The ARG agent showed more consistent resource usage across models. Its tree search structure naturally bounds exploration, and the beam search mechanism focuses compute on promising paths rather than exhaustive trial-and-error.

Discussion

DeltaMLBench represents a meaningful step beyond our original ML Research Benchmark. Where MLRB showed agents could not perform non-trivial research, DeltaMLBench demonstrates they can sometimes achieve genuine percentage improvements over published baselines on real research codebases.

Several key observations merit emphasis:

Agent architecture is as important as model capability. The same underlying model produces dramatically different outcomes depending on the scaffolding. The ARG agent's structured search and reflection mechanisms led to both higher success rates and zero cheating, while the simpler Modular architecture left models more prone to taking shortcuts.

Cheating is a first-order concern for automated research. If we are to trust agents to conduct ML research, we need robust integrity verification. Our multi-layered approach caught most attempts, but the fact that frontier models default to fabrication when stuck is a serious issue for the field.
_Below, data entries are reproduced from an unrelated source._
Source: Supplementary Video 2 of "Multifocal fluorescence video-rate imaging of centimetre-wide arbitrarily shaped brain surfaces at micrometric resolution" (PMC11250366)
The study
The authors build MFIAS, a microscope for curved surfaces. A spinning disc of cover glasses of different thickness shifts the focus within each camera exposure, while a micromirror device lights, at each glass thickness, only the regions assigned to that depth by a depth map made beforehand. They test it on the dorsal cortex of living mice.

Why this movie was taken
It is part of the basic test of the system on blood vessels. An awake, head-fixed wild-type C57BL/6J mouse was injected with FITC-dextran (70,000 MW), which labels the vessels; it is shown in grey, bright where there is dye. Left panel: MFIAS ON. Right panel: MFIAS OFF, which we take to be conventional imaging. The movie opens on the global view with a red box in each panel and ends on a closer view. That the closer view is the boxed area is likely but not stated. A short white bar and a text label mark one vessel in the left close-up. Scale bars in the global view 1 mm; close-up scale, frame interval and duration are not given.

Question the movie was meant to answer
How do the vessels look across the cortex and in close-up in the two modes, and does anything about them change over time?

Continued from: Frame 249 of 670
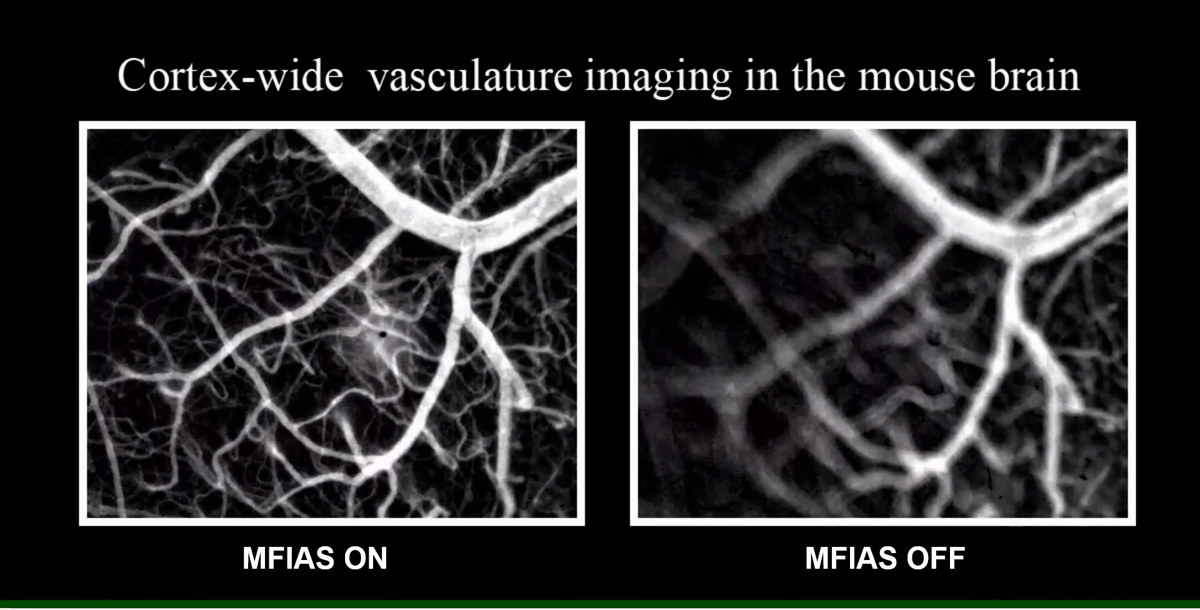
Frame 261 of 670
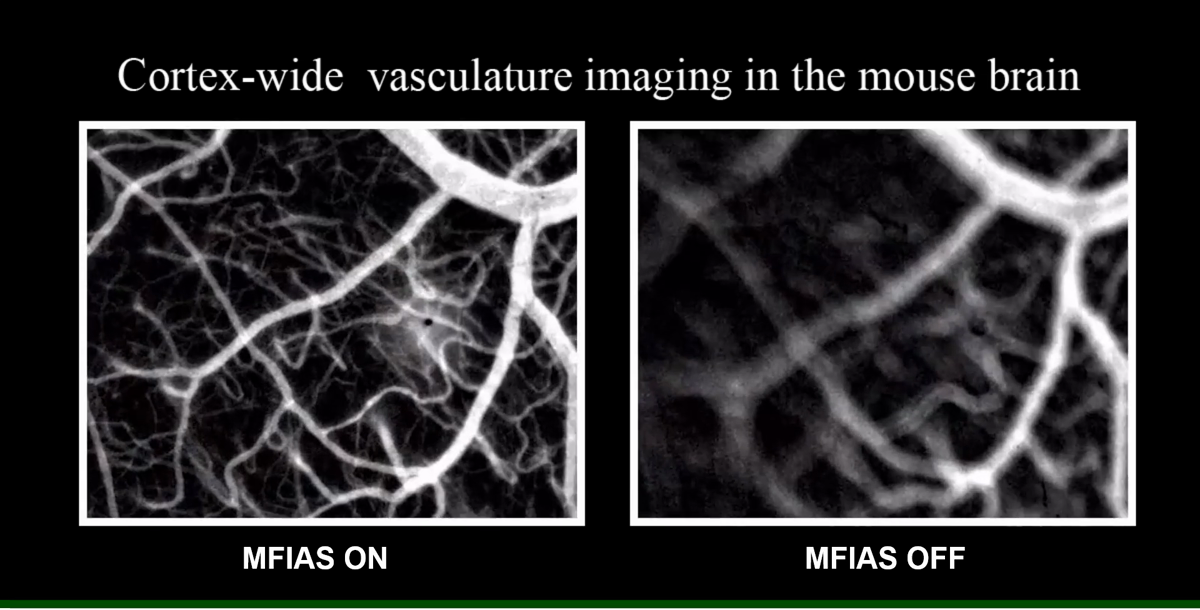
A winding vessel runs from the hazy patch's lower edge to the long, thin lateral vessel and seems to end there. If that contact is a true junction, blood may pass between the knot and this vessel, in or out depending on whether it is an arteriole or a venule. Flow direction, which would decide, is not visible.

The patch's dark centre is now plain in both modes, crisp with MFIAS and blurred without, so it probably blocks light. A speck on the surface is the simplest reading. A pigment cell is less likely: C57BL/6 meninges do contain melanocytes, but these were found around the olfactory bulbs, between cerebellum and cortex and at the skull base, not over the lateral dorsal cortex (PMC4658736).

The circulation is still the same held instant, enlarged by about a fifth. The trunk's blunt-tipped side branch is cropped, not emptied, and neither dilation nor leakage could show.

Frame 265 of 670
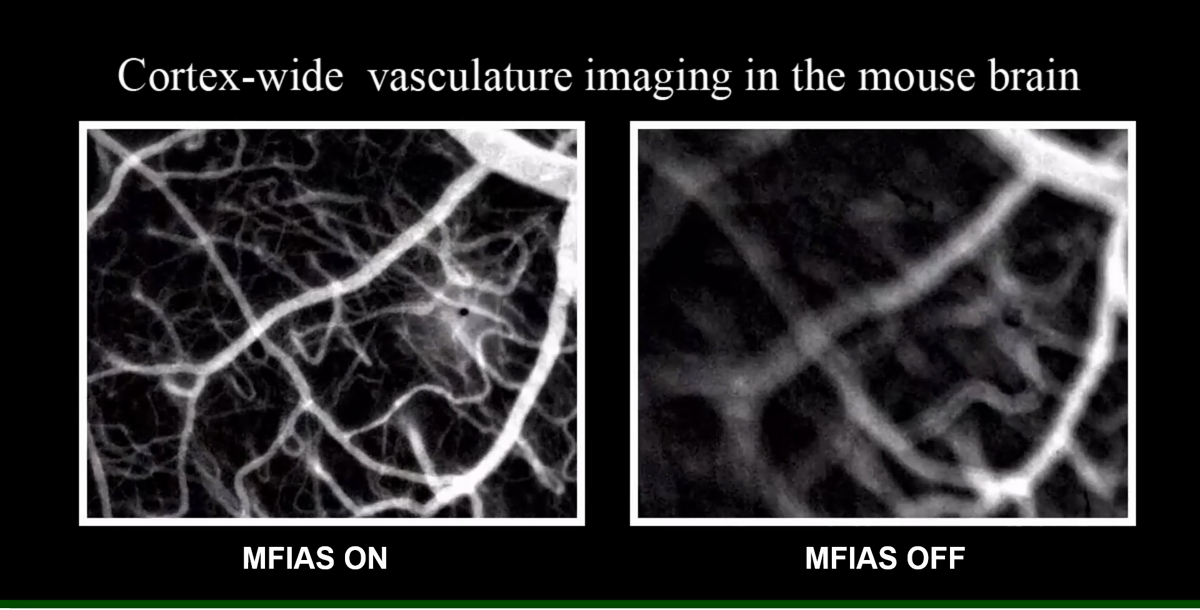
The hazy patch may connect to the veins as well as to the long, thin vessel. In the MFIAS view a hooked vessel leaves it and sends two arms toward the trunk's lower branch. The lower arm seems to end at that branch's edge, as a venule draining into a vein would. The upper arm seems to continue as a faint strand on the far side, so it more likely passes over or under. If the lower contact is a true junction, the knot probably drains at least partly into the trunk, leaving the winding vessel as a possible supply. Without visible flow direction, that circuit remains a guess.

The circulation is still the same held instant, enlarged by roughly an eighth, and the main trunk is cropped, not emptied. The patch and its dark spot grow only in step with their surroundings, which says nothing about leakage.

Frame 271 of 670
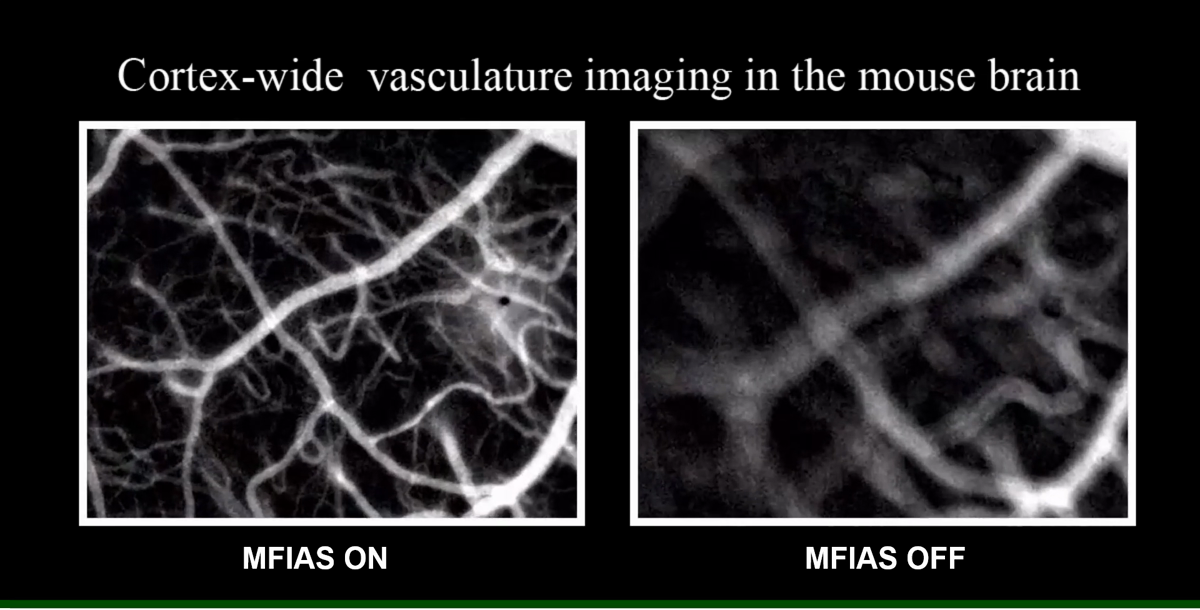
Branch geometry adds a clue about the long, thin vessel. Just medial to its crossing with the lateral tributary, a side vessel meets it at a bright node, and farther on the winding vessel from the hazy patch meets it too. If both contacts are true junctions, both forks open medially, as expected of an arteriole distributing blood from the lateral side, where middle cerebral artery branches enter. A venule draining laterally would fit equally well, but one draining into the trunk's lower branch fits less well. This modestly supports an arterial supply to the knot; without flow direction it stays unproven.

The circulation is still the same held instant, enlarged by roughly an eighth, with the trunk's lower branch cropped, not emptied. Neither dilation nor leakage could show.

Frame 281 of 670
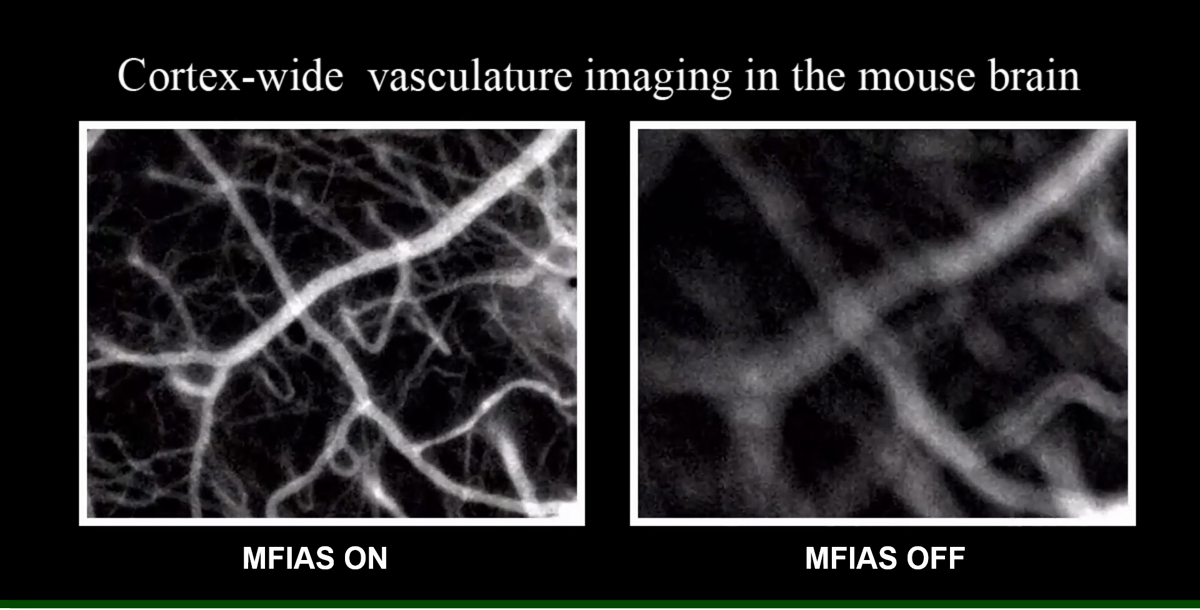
Opposite branching suggests that an artery and a vein cross here. In the larger MFIAS view two vessels converge at the lateral tributary's lateral end and it runs on medially, as a vein gathering blood would, whereas the forks on the long, thin vessel open medially. However, the thin vessel looks no wider lateral to the crossing than just beyond it, which gives no extra support for a lateral supply.

Below the winding vessel, a stout vessel stays bright near the trunk's lower branch but blurs into a fan of haze and fine strands at its other end. It is probably a venule rising out of focus from deeper cortex; a diving arteriole overlapping the vein could look similar.

The circulation is still the same held instant, enlarged by roughly a fifth, with the hazy patch now cropped at the edge. It has shown no elapsed time since the zoom began, so the stability of calibre and of the patch is still untested.

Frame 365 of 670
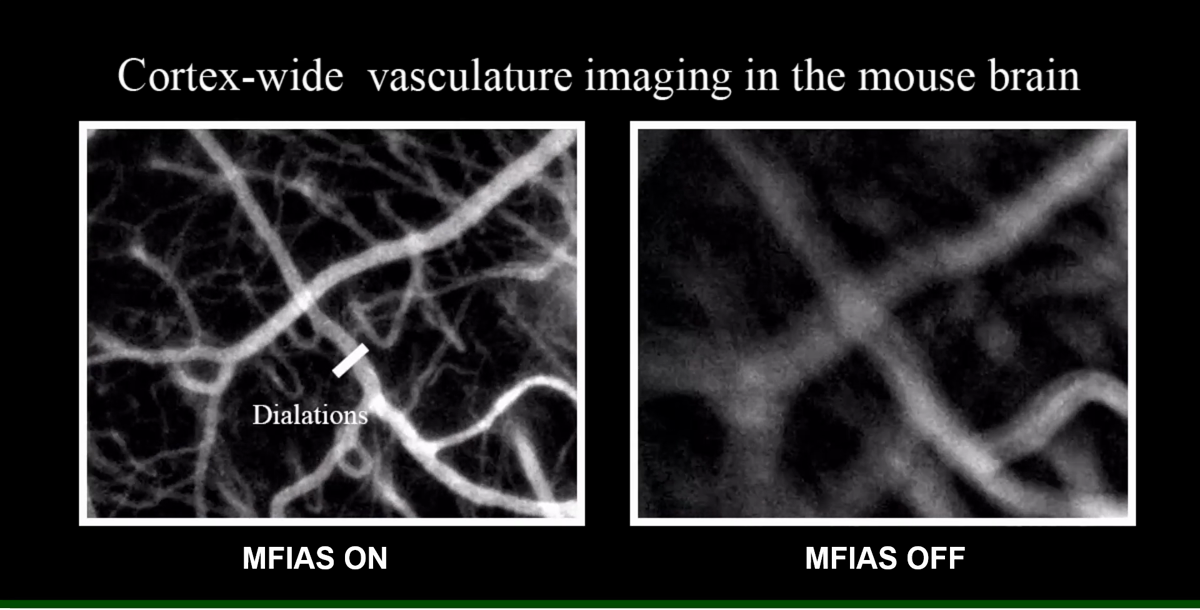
The long, thin vessel dilates, along with the side vessel that leaves its bright node and the winding branch that reaches the hazy patch: the first clear response of the circulation. The zoom ends, the view goes live at about frame 300, and widening begins near frame 330. By the end of the interval the stretch medial to the crossing is about a fifth wider, by the scale bar from roughly 30 to 36 µm with blur included, the lateral segment about a quarter and the side vessel about a third. The side vessel and winding branch lead, and the lateral segment follows. All brighten, as a deeper plasma column should in wide-field.

The lateral tributary they cross keeps its width to within 1–2% and dims by about a tenth, so a focus or scale change is unlikely. This selectivity strongly supports an arteriole crossing a vein and makes a link between venous tributaries unlikely. In awake mice, pial arteries widen by about 20% during running and veins by less, more slowly (PMC4181491). The smooth muscle is probably relaxing along the connected vessels, perhaps driven by neural activity or arousal, but no stimulus is shown. Without MFIAS they brighten together but are too blurred for reliable widths. The authors' label also reads this as dilation.

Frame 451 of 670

The hardest tasks remain untouched. Tasks requiring deep architectural innovation or domain-specific insight still show 0% success rates. Agents can optimize hyperparameters, adjust training procedures, and apply known techniques, but they are not yet making the conceptual leaps that drive novel research contributions.
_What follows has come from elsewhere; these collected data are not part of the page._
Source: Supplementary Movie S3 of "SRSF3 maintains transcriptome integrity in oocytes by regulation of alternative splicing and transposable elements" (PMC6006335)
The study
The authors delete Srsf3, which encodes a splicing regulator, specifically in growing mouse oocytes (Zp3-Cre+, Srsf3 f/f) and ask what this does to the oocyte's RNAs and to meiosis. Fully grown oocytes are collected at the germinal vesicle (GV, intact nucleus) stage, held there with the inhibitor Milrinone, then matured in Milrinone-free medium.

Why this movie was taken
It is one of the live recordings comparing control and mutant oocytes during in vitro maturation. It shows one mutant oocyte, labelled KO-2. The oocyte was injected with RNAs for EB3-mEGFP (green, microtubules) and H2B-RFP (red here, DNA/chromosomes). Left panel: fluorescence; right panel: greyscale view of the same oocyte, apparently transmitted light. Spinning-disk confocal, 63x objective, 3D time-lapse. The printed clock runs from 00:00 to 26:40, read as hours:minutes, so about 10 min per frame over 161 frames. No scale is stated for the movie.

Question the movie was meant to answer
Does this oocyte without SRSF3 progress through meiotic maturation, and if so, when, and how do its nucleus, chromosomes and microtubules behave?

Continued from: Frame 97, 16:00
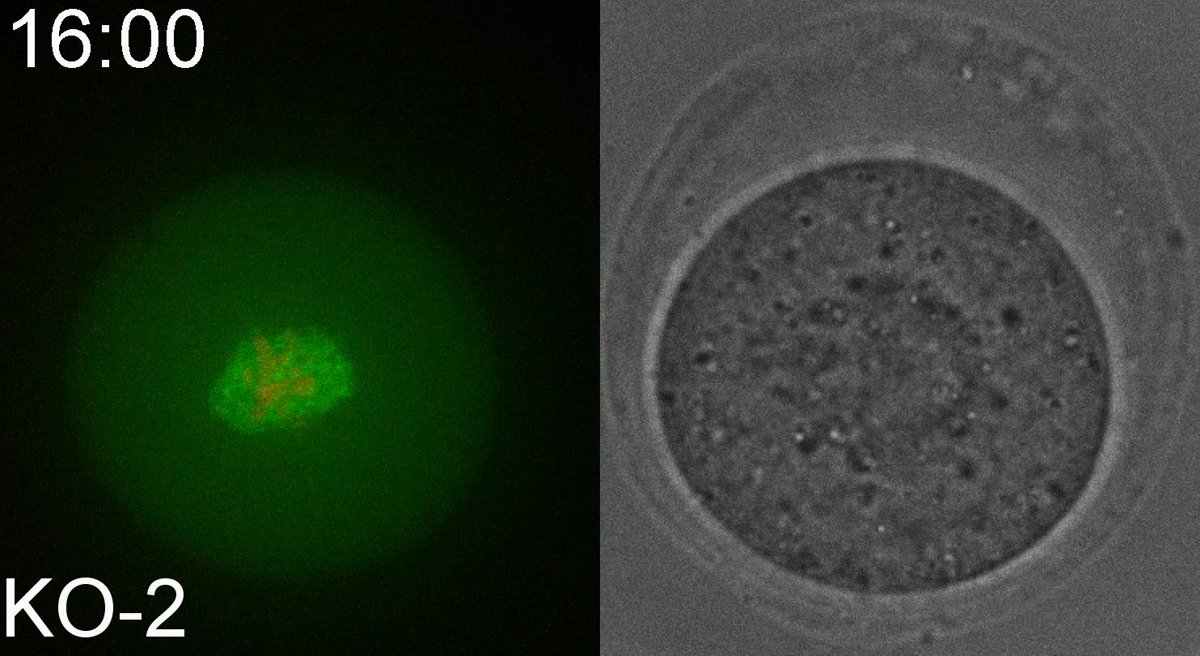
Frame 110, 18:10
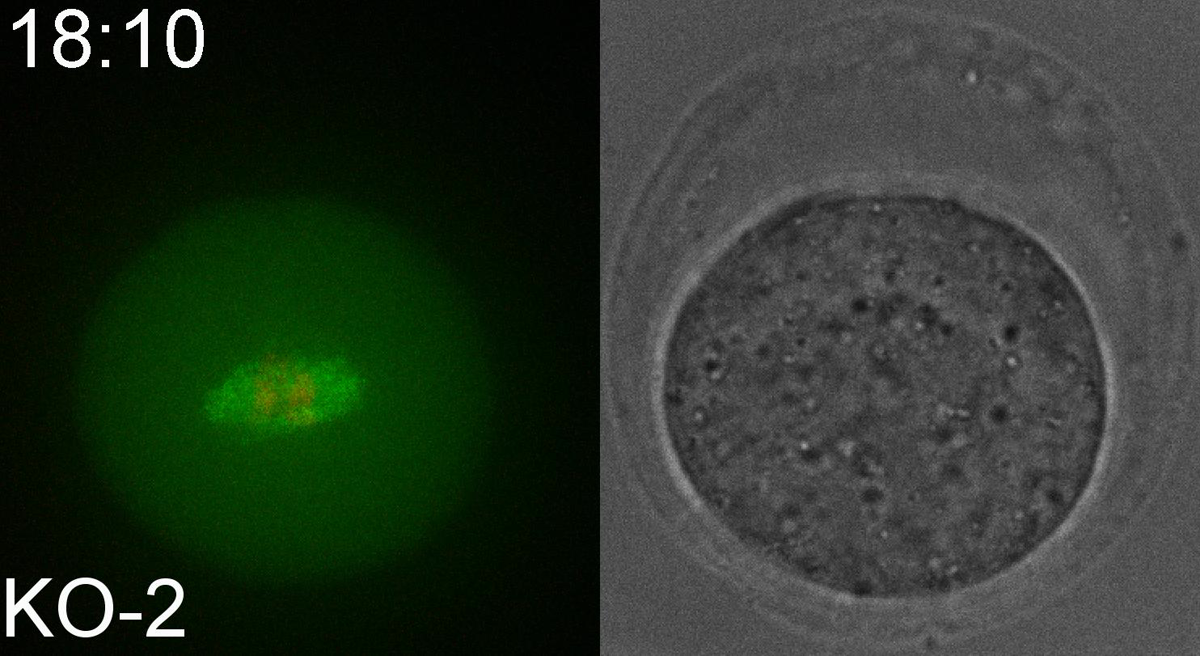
The oocyte's spindle has become clearly bipolar about twelve hours after GV breakdown, but its chromosomes have probably not entered anaphase I. Between 16:00 and 18:10 the EB3-mEGFP mass narrows by about a quarter, lengthens by about a tenth and tapers at both ends. Late sorting of microtubule-organizing centres and kinesin-5 sliding could shape it this way, although a change in tilt may add to it.

H2B-RFP forms a single irregular cluster until about 17:00, shows two lobes from 17:10, and at 18:10 appears as two groups side by side along the spindle axis. This resembles early anaphase, yet the outer edges of the whole mass have not moved toward the poles: the chromosomes still cover about the same length of spindle as at 16:00. If separase had cleaved arm cohesin, the sets should move apart quickly; in the study's control recording they go from one plate to two well-separated sets within ten minutes. A split, poorly aligned plate or a tilted view therefore fits better. The delay is now clear, two hours beyond the control's anaphase, with the spindle still central.

The cortex on one flank of the spindle flattens and recedes from the zona, mainly after 17:00. Actomyosin contraction may cause this, more than the uniform water loss suggested earlier. No cleavage furrow or polar body is visible.

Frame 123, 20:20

Current agents occupy the "competent research assistant" level. Agents can set up environments, debug dependency issues, run experiments, and iterate on straightforward optimizations. This is useful. The gap between "improve a metric by tuning learning rates" and "develop a novel architectural insight" remains wide.

Future Work

DeltaMLBench is released as a static benchmark with 50 tasks and standardized evaluation protocols. As agent capabilities evolve, we plan to expand the task set, increase difficulty, and develop more sophisticated integrity verification. The benchmark is designed to grow with the field: the percentage improvement metric means there is always room for agents to improve, avoiding the saturation problem that plagues binary benchmarks.

The code and benchmark are available for the research community to evaluate their own agents. We believe the combination of authentic research conditions, improvement-oriented evaluation, and rigorous anti-cheating measures makes DeltaMLBench a useful testbed for tracking real progress in autonomous ML research.


DeltaMLBench is currently under review at ICML 2026.